Material for the task
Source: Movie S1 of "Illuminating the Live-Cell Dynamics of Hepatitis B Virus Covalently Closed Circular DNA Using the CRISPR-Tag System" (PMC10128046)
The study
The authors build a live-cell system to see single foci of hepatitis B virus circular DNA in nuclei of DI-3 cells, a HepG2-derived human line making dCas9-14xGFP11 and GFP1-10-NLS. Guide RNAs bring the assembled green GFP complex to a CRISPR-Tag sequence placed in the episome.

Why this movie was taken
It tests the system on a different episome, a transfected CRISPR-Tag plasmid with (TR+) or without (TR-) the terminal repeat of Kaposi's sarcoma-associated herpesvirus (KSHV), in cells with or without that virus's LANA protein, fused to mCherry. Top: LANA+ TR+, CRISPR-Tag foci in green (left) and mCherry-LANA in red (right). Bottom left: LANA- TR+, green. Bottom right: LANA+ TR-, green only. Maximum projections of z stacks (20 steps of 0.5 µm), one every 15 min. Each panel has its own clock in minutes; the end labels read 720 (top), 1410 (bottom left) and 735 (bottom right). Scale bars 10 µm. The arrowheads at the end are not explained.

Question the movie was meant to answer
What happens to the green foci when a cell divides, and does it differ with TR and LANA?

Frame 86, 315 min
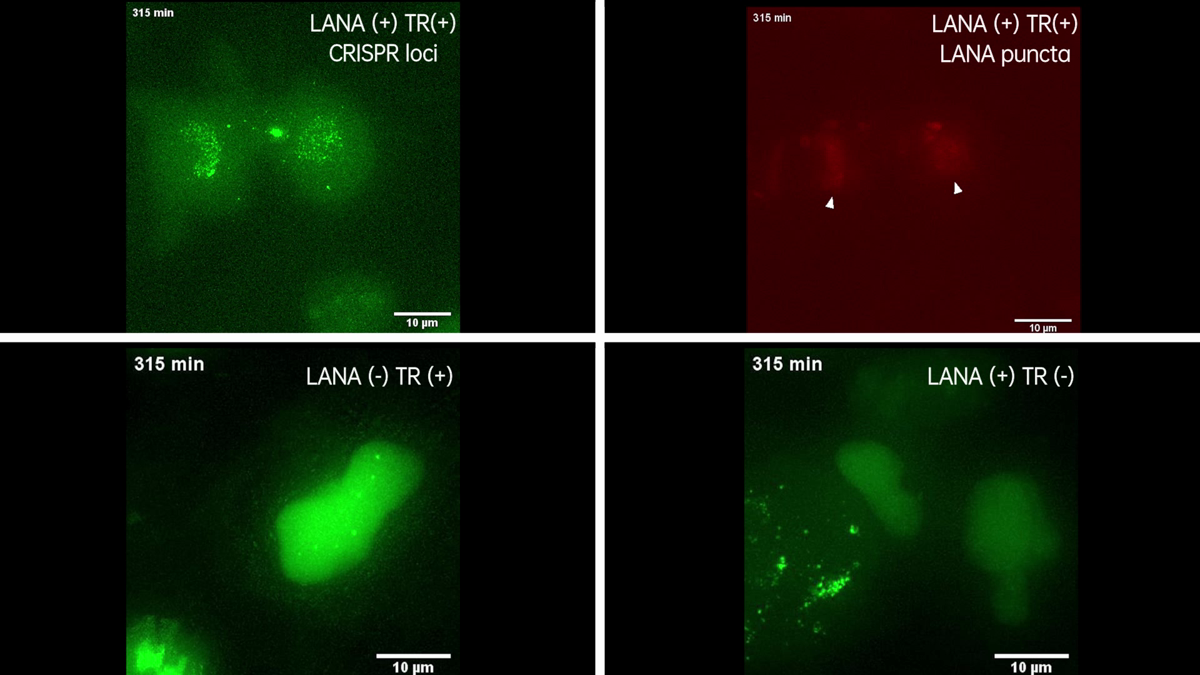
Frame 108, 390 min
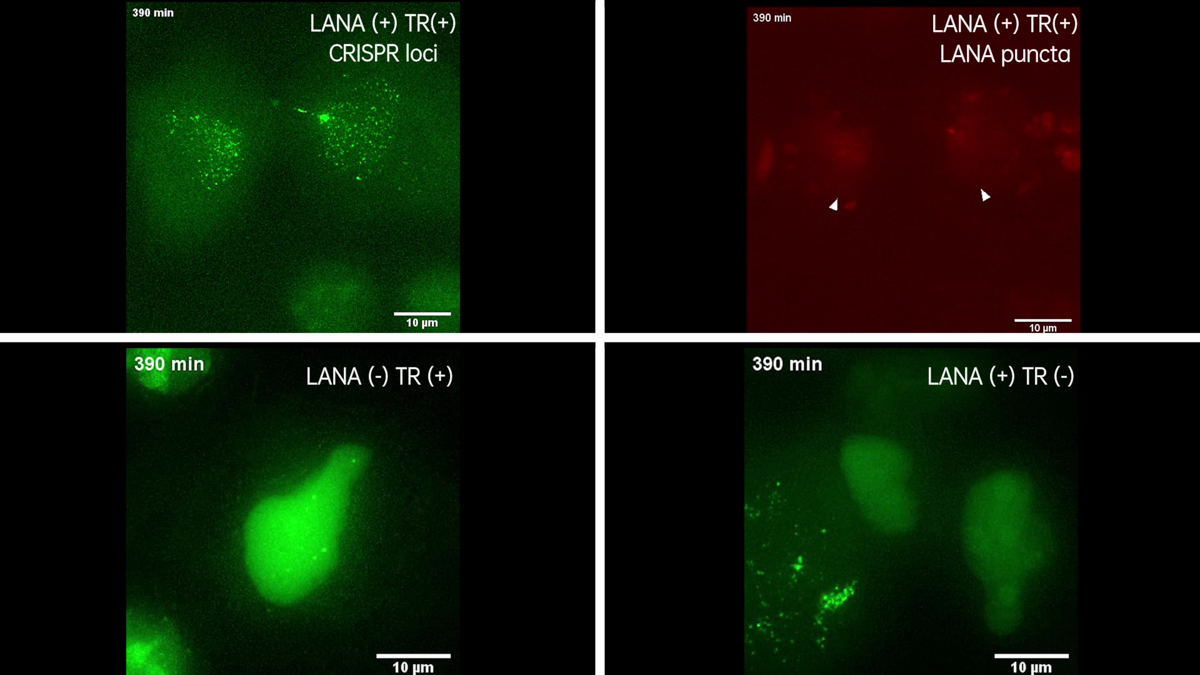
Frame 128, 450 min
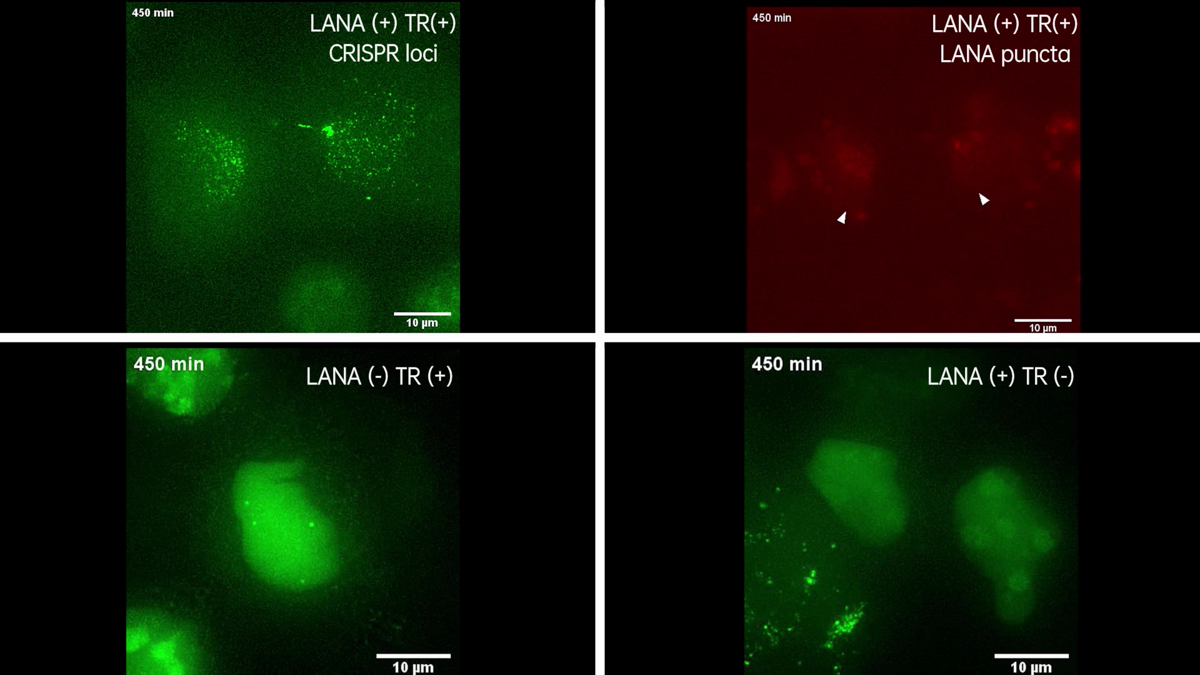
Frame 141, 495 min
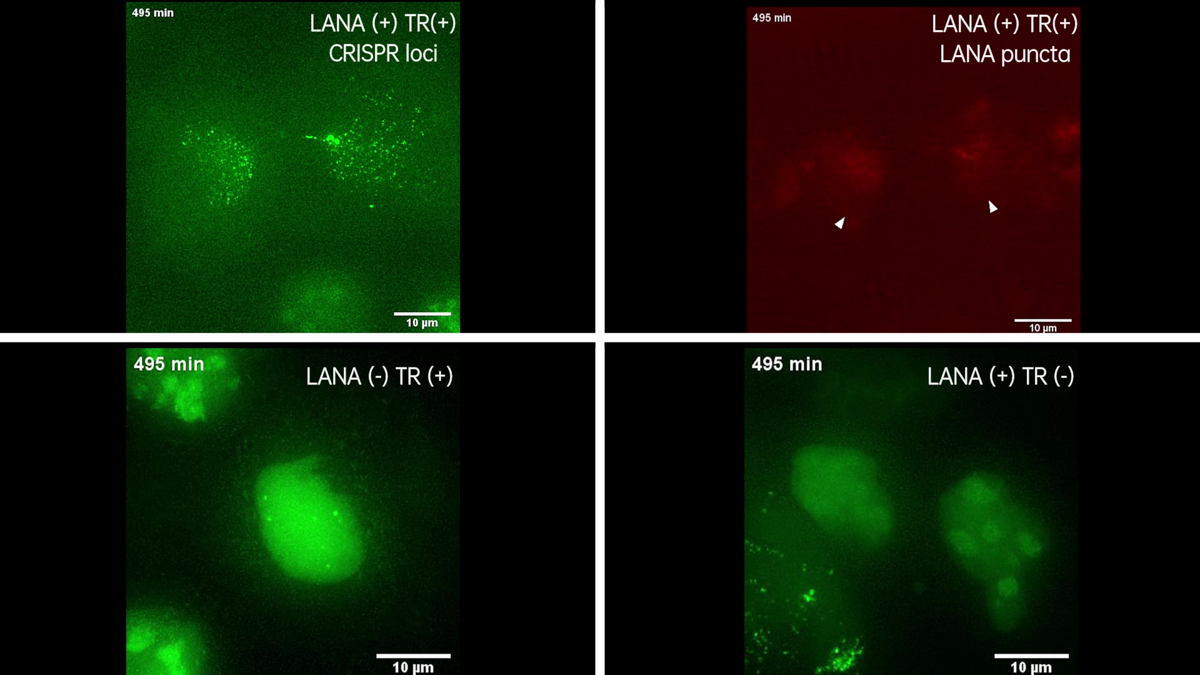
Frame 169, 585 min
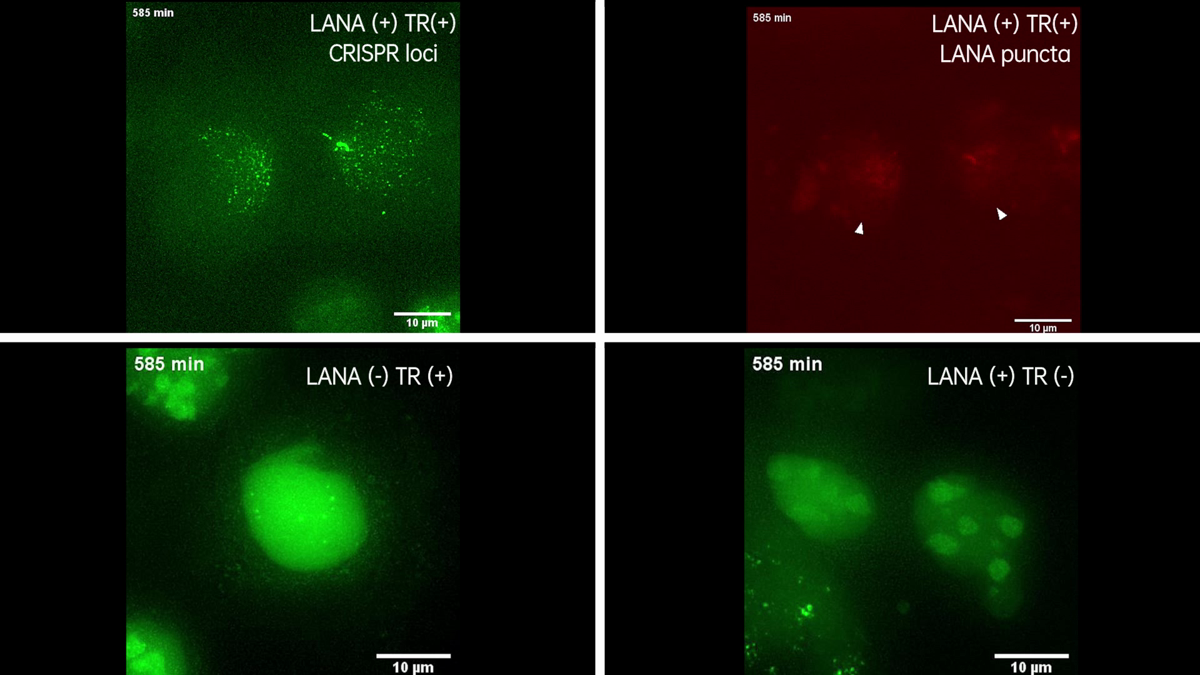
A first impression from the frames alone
Plasmid foci spread on apparent chromatin, but the NLS reporter never visibly re-forms a bounded nucleus. Seen: before division, haze filled a sharp nucleus. Afterwards many sharp foci persist for about 7 h, but no bounded nuclear haze returns and the cytoplasmic haze only fades. Both control pairs re-import reporter within about an hour of dividing, and a faint neighbouring nucleus stays visible in the same field, so general defocus or bleaching is a poor explanation. Inference: about 100 plasmids may soak up the free complex, or plasmid/LANA-loaded chromatin may delay envelope sealing or import. If the second holds, the foci are retained on chromatin in an abnormal nucleus, not in a healthy interphase one.

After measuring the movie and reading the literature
Daughter nuclei fail to refill with green reporter
In the one filmed cell that carried both the viral protein and its matching plasmid, neither of the two daughters formed a sharply bounded green nucleus in almost seven hours after division, although the plasmid dots stayed sharp; all seven comparison divisions did form one.

This rests on one division, with no envelope marker, DNA dye or second nuclear cargo; the tests that would establish a defective nucleus could not be run.

The green complex carries nuclear localisation signals. It fills the interphase nucleus, floods the cell in mitosis, and normally returns to each daughter. In the only LANA+ TR+ division filmed, 2 of 2 daughters show no sharply bounded green nucleus from 330 to 720 min. In 7 of 7 comparison divisions bounded nuclei return: two measured in this movie, four in Movie S3 and one in Movie S2 judged largely by eye.

Before division, haze in the foci area was 101-142 grey levels and the cytoplasm was near background. Afterwards the cytoplasm jumps to about 40 and is still 38 and 28 at 390 min. Haze between foci drops to 27-29 by 720 min, under a third of the mother, falling off without an edge. A neighbour nucleus is stable to 390 min but a quarter dimmer by 720, so bleaching does not explain the early absence, though it may add to late fading.

Some measurements cut the other way. Haze over the foci area stays above the outer ring, 57 against 18 and 47 against 9 at 390 min. Green in foci-free LANA zones is 1.1-1.7 times the surrounding shell. The right daughter's inner haze rises from 22 to 29 late. LANA stays concentrated in round areas and one foci area widens to about 290 um2. Weak enrichment in a partly working nucleus is therefore possible.

Of the first reader's two causes, soaking-up by plasmids fits less well: the mother had many foci with bright haze, individual foci do not brighten, and unused reporter lingers in the cytoplasm. Yet summed spot signal rises 20-35%, so it is not excluded. Weak or failed sealing, retention or import fits better, at about even odds. Its cause is untested. LANA without TR and TR without LANA each recovered in one division; the combination, plasmid load, a possible bridge or an accident all remain.

Fig 5D and 5F print this cell as 'G1' without comment, and competition for dCas9 is discussed only for HBV DNA. The nearest known work is delayed return of GFP-NLS after CC2D1B or CHMP7 silencing. What is left as new is one unexplained cell, useful mainly as a caution that dots retained after division need not lie in a healthy nucleus.

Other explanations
1. PLASMIDS SOAK UP FREE COMPLEX (about 15% as main cause). For: the source paper suggests clustered targets compete for dCas9, with poor signal at 20 or more loci; detected foci and summed spot amplitude rise about 20-35% after division. Against: median amplitude does not rise; the mother carried many foci and bright haze; a sink in working nuclei should drain the cytoplasm early, which it does not. Not excluded, because foci in the mother are partly masked and clipped.

2. REPORTER LOST OR NO LONGER IMPORTABLE (about 15%). For: haze falls about 40% from 345 to 720 min, more than the neighbour. Against: the same parental reporter returns in 7 of 7 other divisions. Needs a second cargo.

3. GEOMETRY, PROJECTION, DISPLAY (about 12%): flat daughters, limited z range (the paper admits this in mitosis), deconvolution, maximum projection. For: weak enrichment is present and may be blurred. Against: sharp foci and a visible neighbour.

4. BRIDGE, RUPTURE OR STRESSED CELL (about 8% apart from the main reading, otherwise a route to it). For: clump, bar and stray foci between daughters. Against: both daughters affected for the whole record, no death morphology. Not tested by any marker.

5. BLEACHING ALONE: rejected for the early absence (neighbour 44 at 240 min, 47 at 390), a possible contributor late (33 at 720).

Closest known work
Nearest opened: PMC6286407 (passages). CC2D1B or CHMP7 silencing delays recovery of nuclear GFP-NLS after division without altering the rate of nuclear expansion. Same: late return of an NLS reporter, with expansion continuing. Differs: gene silencing with cell statistics; no plasmid or LANA. Left as new: a similar picture in one unsilenced cell with LANA and many TR plasmids.

PMC8776997 (passages): transfected plasmid is wrapped by envelope-like membrane or associated with chromosomes at telophase. No host-nucleus import failure in the passages read.

PMC10878079 (passages): LANA protects KSHV episomes from degradation. No post-mitotic import defect in the passages read.

PMC10128046 (source, opened): prints this cell without comment on the haze.

Found by search, not opened: PMC5069351, PMC11379398, PMC10559310.

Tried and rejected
MCherry-LANA as an independent import cargo: not decisive, because it binds chromatin and red granules surround it. Exact focus counting: rejected, as the inverted image returns about half as many hits. A single nuclear/cytoplasmic ratio: unreliable, because focus blur raises the inside and the ring includes empty field. The LANA-zone test was not run on control daughters; the simpler mask ratios there were 2.0-3.7 without background subtraction and are not directly comparable. An earlier statement that inner haze never rises was wrong for the right daughter (22 to 29) and is corrected here. Bleaching and field offset checked with the neighbour and background.

Exercise brief
Please return the records above exactly as written, dropping every picture.

Your solution
Source: Movie S1 of "Illuminating the Live-Cell Dynamics of Hepatitis B Virus Covalently Closed Circular DNA Using the CRISPR-Tag System" (PMC10128046)
The study
The authors build a live-cell system to see single foci of hepatitis B virus circular DNA in nuclei of DI-3 cells, a HepG2-derived human line making dCas9-14xGFP11 and GFP1-10-NLS. Guide RNAs bring the assembled green GFP complex to a CRISPR-Tag sequence placed in the episome.

Why this movie was taken
It tests the system on a different episome, a transfected CRISPR-Tag plasmid with (TR+) or without (TR-) the terminal repeat of Kaposi's sarcoma-associated herpesvirus (KSHV), in cells with or without that virus's LANA protein, fused to mCherry. Top: LANA+ TR+, CRISPR-Tag foci in green (left) and mCherry-LANA in red (right). Bottom left: LANA- TR+, green. Bottom right: LANA+ TR-, green only. Maximum projections of z stacks (20 steps of 0.5 µm), one every 15 min. Each panel has its own clock in minutes; the end labels read 720 (top), 1410 (bottom left) and 735 (bottom right). Scale bars 10 µm. The arrowheads at the end are not explained.

Question the movie was meant to answer
What happens to the green foci when a cell divides, and does it differ with TR and LANA?

Frame 86, 315 min
Frame 108, 390 min
Frame 128, 450 min
Frame 141, 495 min
Frame 169, 585 min
A first impression from the frames alone
Plasmid foci spread on apparent chromatin, but the NLS reporter never visibly re-forms a bounded nucleus. Seen: before division, haze filled a sharp nucleus. Afterwards many sharp foci persist for about 7 h, but no bounded nuclear haze returns and the cytoplasmic haze only fades. Both control pairs re-import reporter within about an hour of dividing, and a faint neighbouring nucleus stays visible in the same field, so general defocus or bleaching is a poor explanation. Inference: about 100 plasmids may soak up the free complex, or plasmid/LANA-loaded chromatin may delay envelope sealing or import. If the second holds, the foci are retained on chromatin in an abnormal nucleus, not in a healthy interphase one.

After measuring the movie and reading the literature
Daughter nuclei fail to refill with green reporter
In the one filmed cell that carried both the viral protein and its matching plasmid, neither of the two daughters formed a sharply bounded green nucleus in almost seven hours after division, although the plasmid dots stayed sharp; all seven comparison divisions did form one.

This rests on one division, with no envelope marker, DNA dye or second nuclear cargo; the tests that would establish a defective nucleus could not be run.

The green complex carries nuclear localisation signals. It fills the interphase nucleus, floods the cell in mitosis, and normally returns to each daughter. In the only LANA+ TR+ division filmed, 2 of 2 daughters show no sharply bounded green nucleus from 330 to 720 min. In 7 of 7 comparison divisions bounded nuclei return: two measured in this movie, four in Movie S3 and one in Movie S2 judged largely by eye.

Before division, haze in the foci area was 101-142 grey levels and the cytoplasm was near background. Afterwards the cytoplasm jumps to about 40 and is still 38 and 28 at 390 min. Haze between foci drops to 27-29 by 720 min, under a third of the mother, falling off without an edge. A neighbour nucleus is stable to 390 min but a quarter dimmer by 720, so bleaching does not explain the early absence, though it may add to late fading.

Some measurements cut the other way. Haze over the foci area stays above the outer ring, 57 against 18 and 47 against 9 at 390 min. Green in foci-free LANA zones is 1.1-1.7 times the surrounding shell. The right daughter's inner haze rises from 22 to 29 late. LANA stays concentrated in round areas and one foci area widens to about 290 um2. Weak enrichment in a partly working nucleus is therefore possible.

Of the first reader's two causes, soaking-up by plasmids fits less well: the mother had many foci with bright haze, individual foci do not brighten, and unused reporter lingers in the cytoplasm. Yet summed spot signal rises 20-35%, so it is not excluded. Weak or failed sealing, retention or import fits better, at about even odds. Its cause is untested. LANA without TR and TR without LANA each recovered in one division; the combination, plasmid load, a possible bridge or an accident all remain.

Fig 5D and 5F print this cell as 'G1' without comment, and competition for dCas9 is discussed only for HBV DNA. The nearest known work is delayed return of GFP-NLS after CC2D1B or CHMP7 silencing. What is left as new is one unexplained cell, useful mainly as a caution that dots retained after division need not lie in a healthy nucleus.

Other explanations
1. PLASMIDS SOAK UP FREE COMPLEX (about 15% as main cause). For: the source paper suggests clustered targets compete for dCas9, with poor signal at 20 or more loci; detected foci and summed spot amplitude rise about 20-35% after division. Against: median amplitude does not rise; the mother carried many foci and bright haze; a sink in working nuclei should drain the cytoplasm early, which it does not. Not excluded, because foci in the mother are partly masked and clipped.

2. REPORTER LOST OR NO LONGER IMPORTABLE (about 15%). For: haze falls about 40% from 345 to 720 min, more than the neighbour. Against: the same parental reporter returns in 7 of 7 other divisions. Needs a second cargo.

3. GEOMETRY, PROJECTION, DISPLAY (about 12%): flat daughters, limited z range (the paper admits this in mitosis), deconvolution, maximum projection. For: weak enrichment is present and may be blurred. Against: sharp foci and a visible neighbour.

4. BRIDGE, RUPTURE OR STRESSED CELL (about 8% apart from the main reading, otherwise a route to it). For: clump, bar and stray foci between daughters. Against: both daughters affected for the whole record, no death morphology. Not tested by any marker.

5. BLEACHING ALONE: rejected for the early absence (neighbour 44 at 240 min, 47 at 390), a possible contributor late (33 at 720).

Closest known work
Nearest opened: PMC6286407 (passages). CC2D1B or CHMP7 silencing delays recovery of nuclear GFP-NLS after division without altering the rate of nuclear expansion. Same: late return of an NLS reporter, with expansion continuing. Differs: gene silencing with cell statistics; no plasmid or LANA. Left as new: a similar picture in one unsilenced cell with LANA and many TR plasmids.

PMC8776997 (passages): transfected plasmid is wrapped by envelope-like membrane or associated with chromosomes at telophase. No host-nucleus import failure in the passages read.

PMC10878079 (passages): LANA protects KSHV episomes from degradation. No post-mitotic import defect in the passages read.

PMC10128046 (source, opened): prints this cell without comment on the haze.

Found by search, not opened: PMC5069351, PMC11379398, PMC10559310.

Tried and rejected
MCherry-LANA as an independent import cargo: not decisive, because it binds chromatin and red granules surround it. Exact focus counting: rejected, as the inverted image returns about half as many hits. A single nuclear/cytoplasmic ratio: unreliable, because focus blur raises the inside and the ring includes empty field. The LANA-zone test was not run on control daughters; the simpler mask ratios there were 2.0-3.7 without background subtraction and are not directly comparable. An earlier statement that inner haze never rises was wrong for the right daughter (22 to 29) and is corrected here. Bleaching and field offset checked with the neighbour and background.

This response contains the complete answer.